## Available records

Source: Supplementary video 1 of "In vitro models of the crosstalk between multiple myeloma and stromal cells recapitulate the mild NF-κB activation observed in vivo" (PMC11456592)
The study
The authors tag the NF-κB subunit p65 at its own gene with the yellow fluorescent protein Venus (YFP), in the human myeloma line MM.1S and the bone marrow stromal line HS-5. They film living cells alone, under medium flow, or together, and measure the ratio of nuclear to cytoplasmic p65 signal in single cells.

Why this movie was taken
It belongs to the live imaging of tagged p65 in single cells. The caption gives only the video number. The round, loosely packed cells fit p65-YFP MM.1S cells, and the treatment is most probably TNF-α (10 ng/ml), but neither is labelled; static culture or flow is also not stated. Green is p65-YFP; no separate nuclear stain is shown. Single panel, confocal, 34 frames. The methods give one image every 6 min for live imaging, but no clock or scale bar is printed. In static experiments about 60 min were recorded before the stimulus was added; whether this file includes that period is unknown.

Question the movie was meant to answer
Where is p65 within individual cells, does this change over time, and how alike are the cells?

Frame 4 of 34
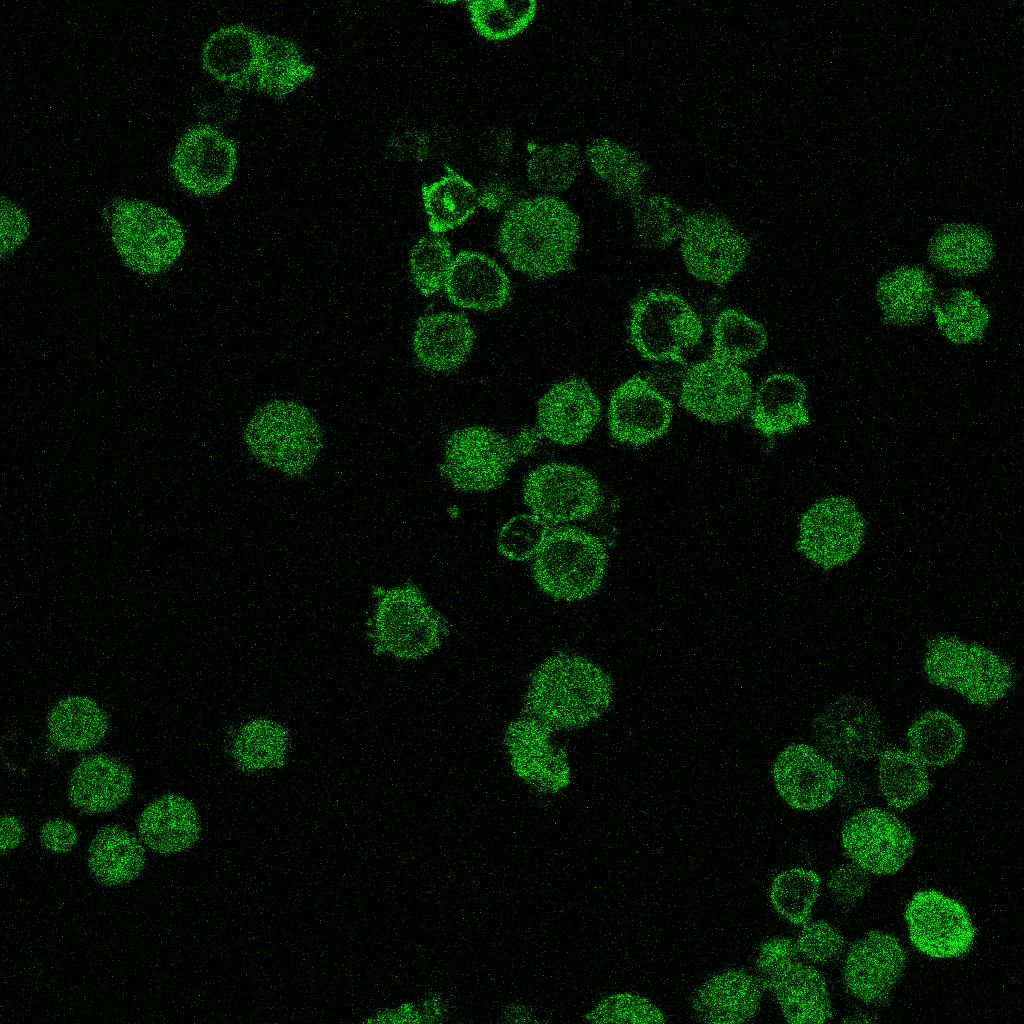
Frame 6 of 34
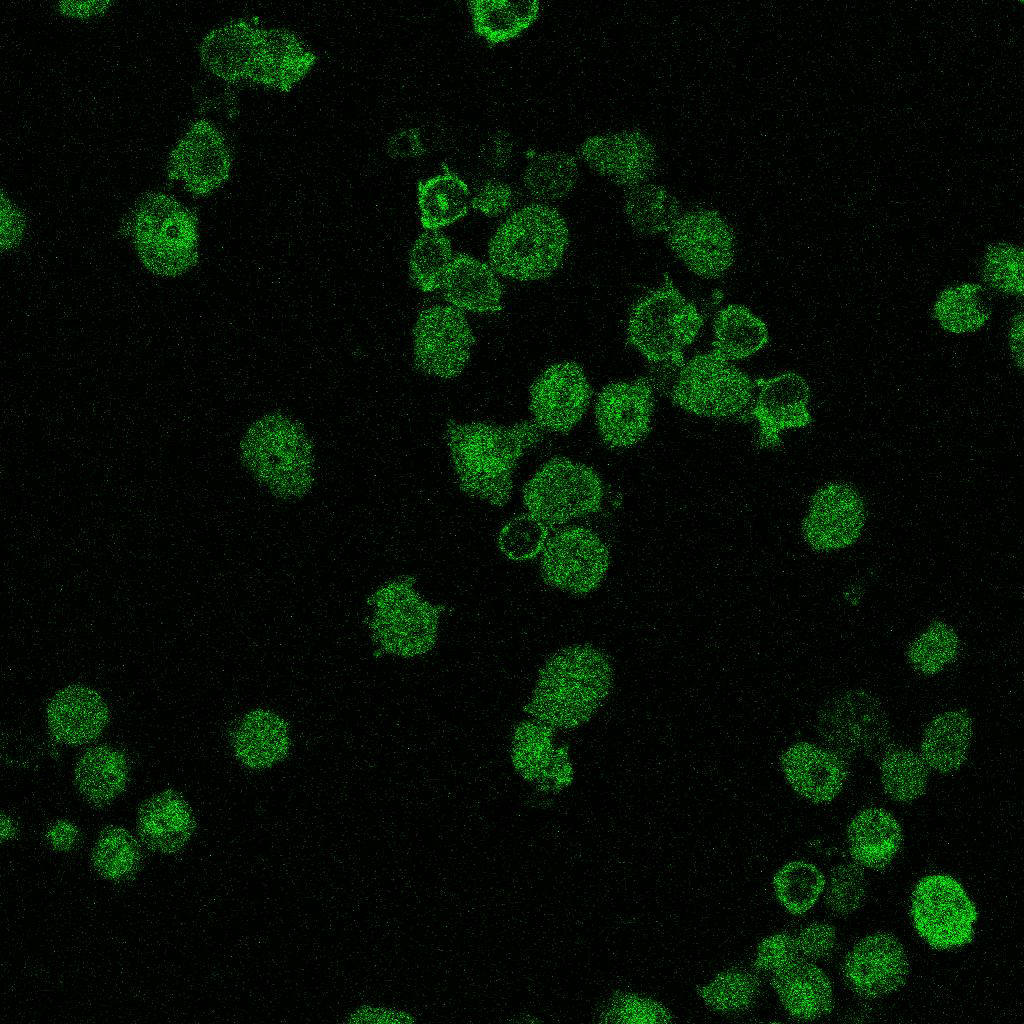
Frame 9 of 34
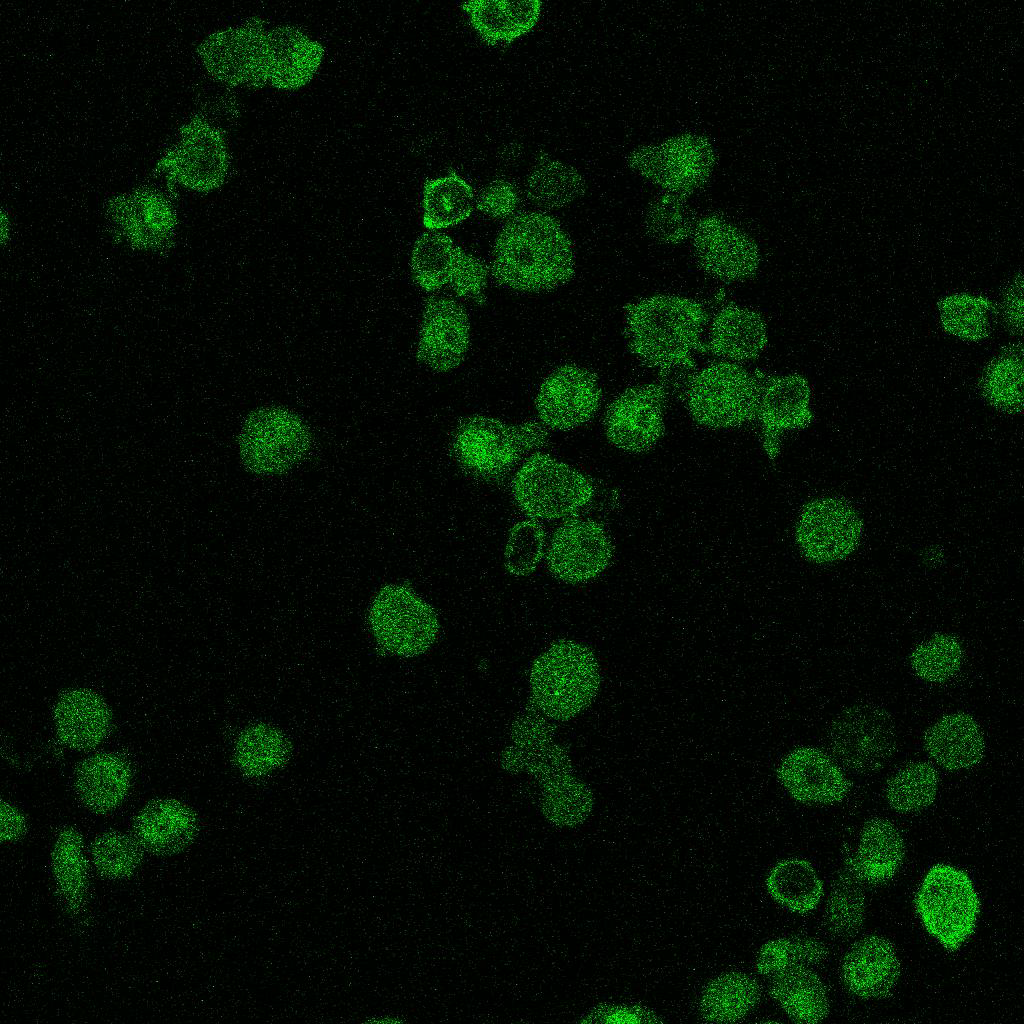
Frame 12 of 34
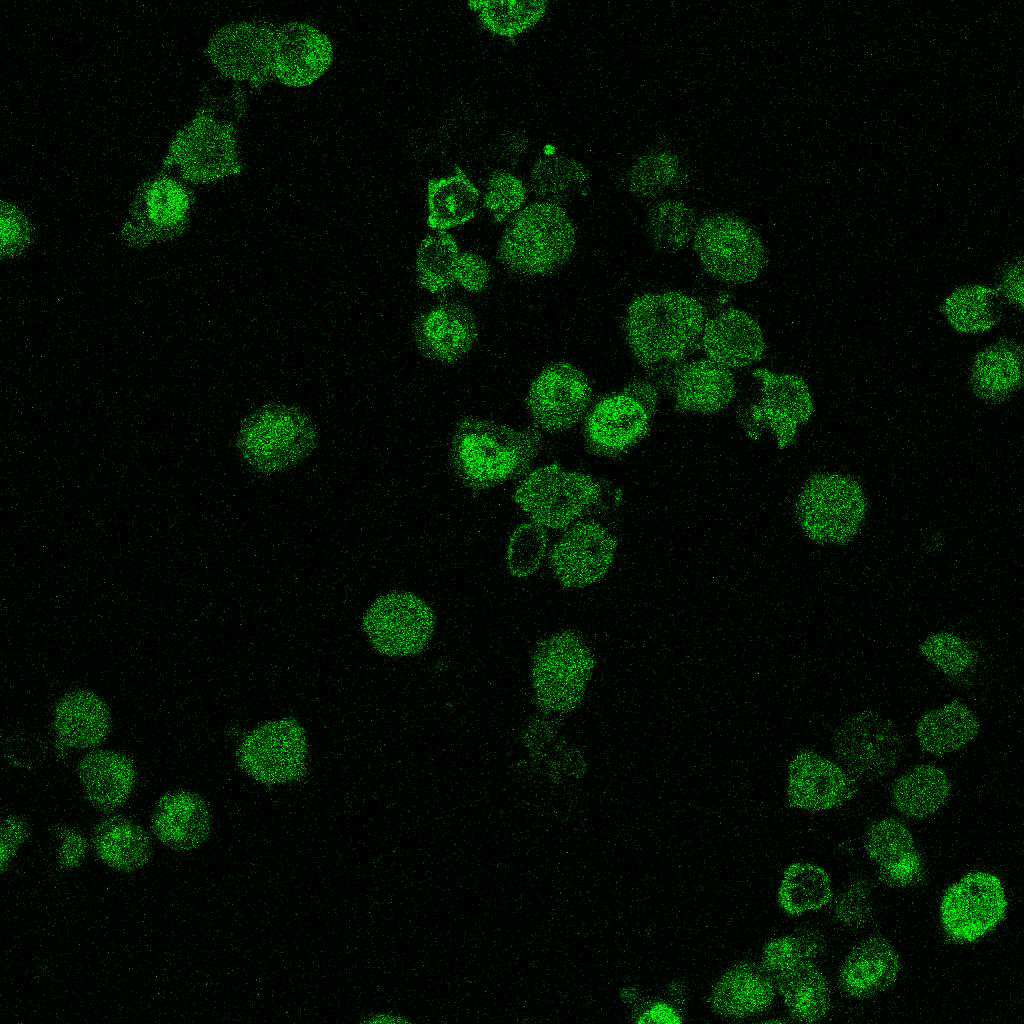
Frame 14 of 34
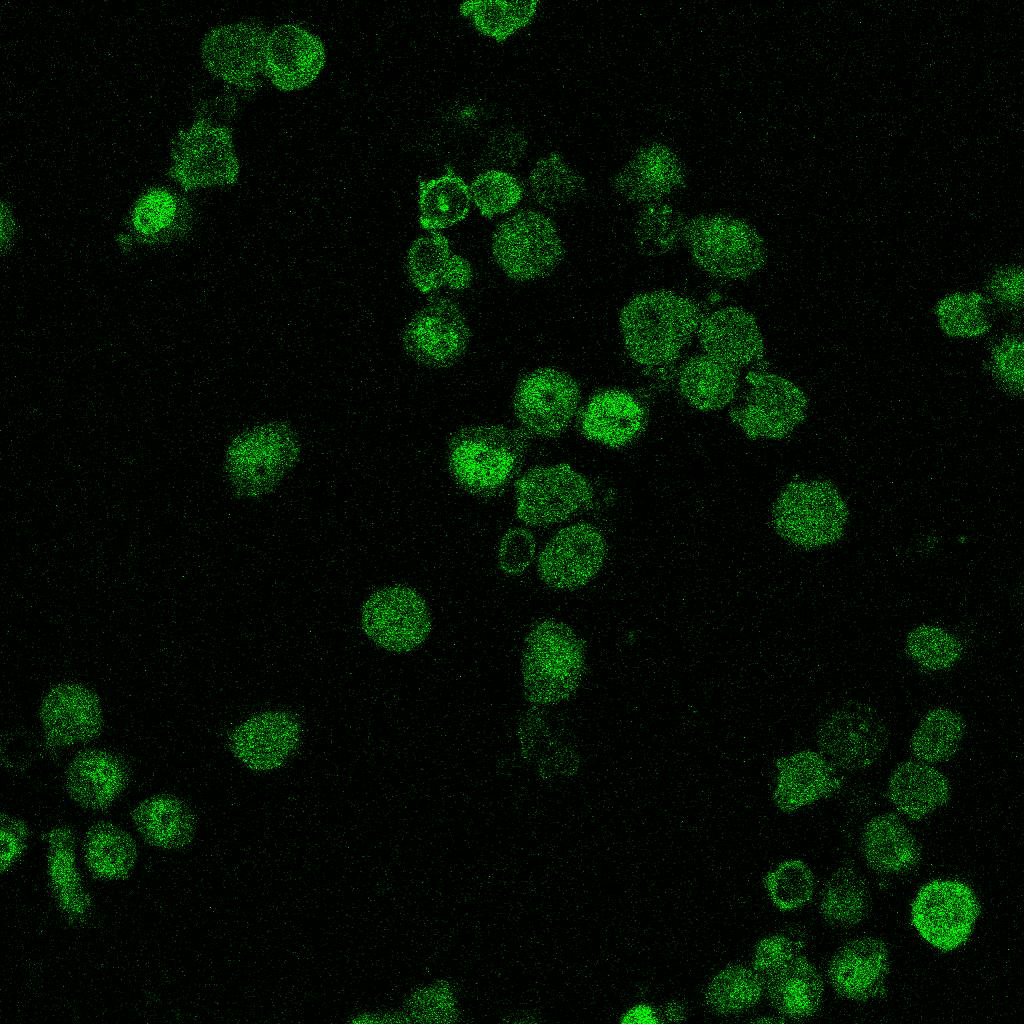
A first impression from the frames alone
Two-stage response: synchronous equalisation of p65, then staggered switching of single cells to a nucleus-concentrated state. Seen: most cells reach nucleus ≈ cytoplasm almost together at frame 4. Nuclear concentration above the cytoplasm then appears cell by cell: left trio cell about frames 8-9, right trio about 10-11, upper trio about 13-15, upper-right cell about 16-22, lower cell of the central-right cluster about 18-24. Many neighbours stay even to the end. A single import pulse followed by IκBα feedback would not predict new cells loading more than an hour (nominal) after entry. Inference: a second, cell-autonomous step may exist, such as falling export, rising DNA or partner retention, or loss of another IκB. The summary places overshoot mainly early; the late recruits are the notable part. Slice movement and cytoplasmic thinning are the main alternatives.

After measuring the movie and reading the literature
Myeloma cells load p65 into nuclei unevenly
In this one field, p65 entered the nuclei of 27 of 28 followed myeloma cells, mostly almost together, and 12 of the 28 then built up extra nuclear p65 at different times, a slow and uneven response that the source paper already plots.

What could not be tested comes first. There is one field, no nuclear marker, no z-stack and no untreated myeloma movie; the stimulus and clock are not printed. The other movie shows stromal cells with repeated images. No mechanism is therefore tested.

## Work instruction
Working from the entries above, reproduce exactly and only the lines beginning with the line that has "The authors tag" and ending with the line that has "Frame 14 of 34"; omit all pictures.

## Answer for the task
The authors tag the NF-κB subunit p65 at its own gene with the yellow fluorescent protein Venus (YFP), in the human myeloma line MM.1S and the bone marrow stromal line HS-5. They film living cells alone, under medium flow, or together, and measure the ratio of nuclear to cytoplasmic p65 signal in single cells.

Why this movie was taken
It belongs to the live imaging of tagged p65 in single cells. The caption gives only the video number. The round, loosely packed cells fit p65-YFP MM.1S cells, and the treatment is most probably TNF-α (10 ng/ml), but neither is labelled; static culture or flow is also not stated. Green is p65-YFP; no separate nuclear stain is shown. Single panel, confocal, 34 frames. The methods give one image every 6 min for live imaging, but no clock or scale bar is printed. In static experiments about 60 min were recorded before the stimulus was added; whether this file includes that period is unknown.

Question the movie was meant to answer
Where is p65 within individual cells, does this change over time, and how alike are the cells?

Frame 4 of 34
Frame 6 of 34
Frame 9 of 34
Frame 12 of 34
Frame 14 of 34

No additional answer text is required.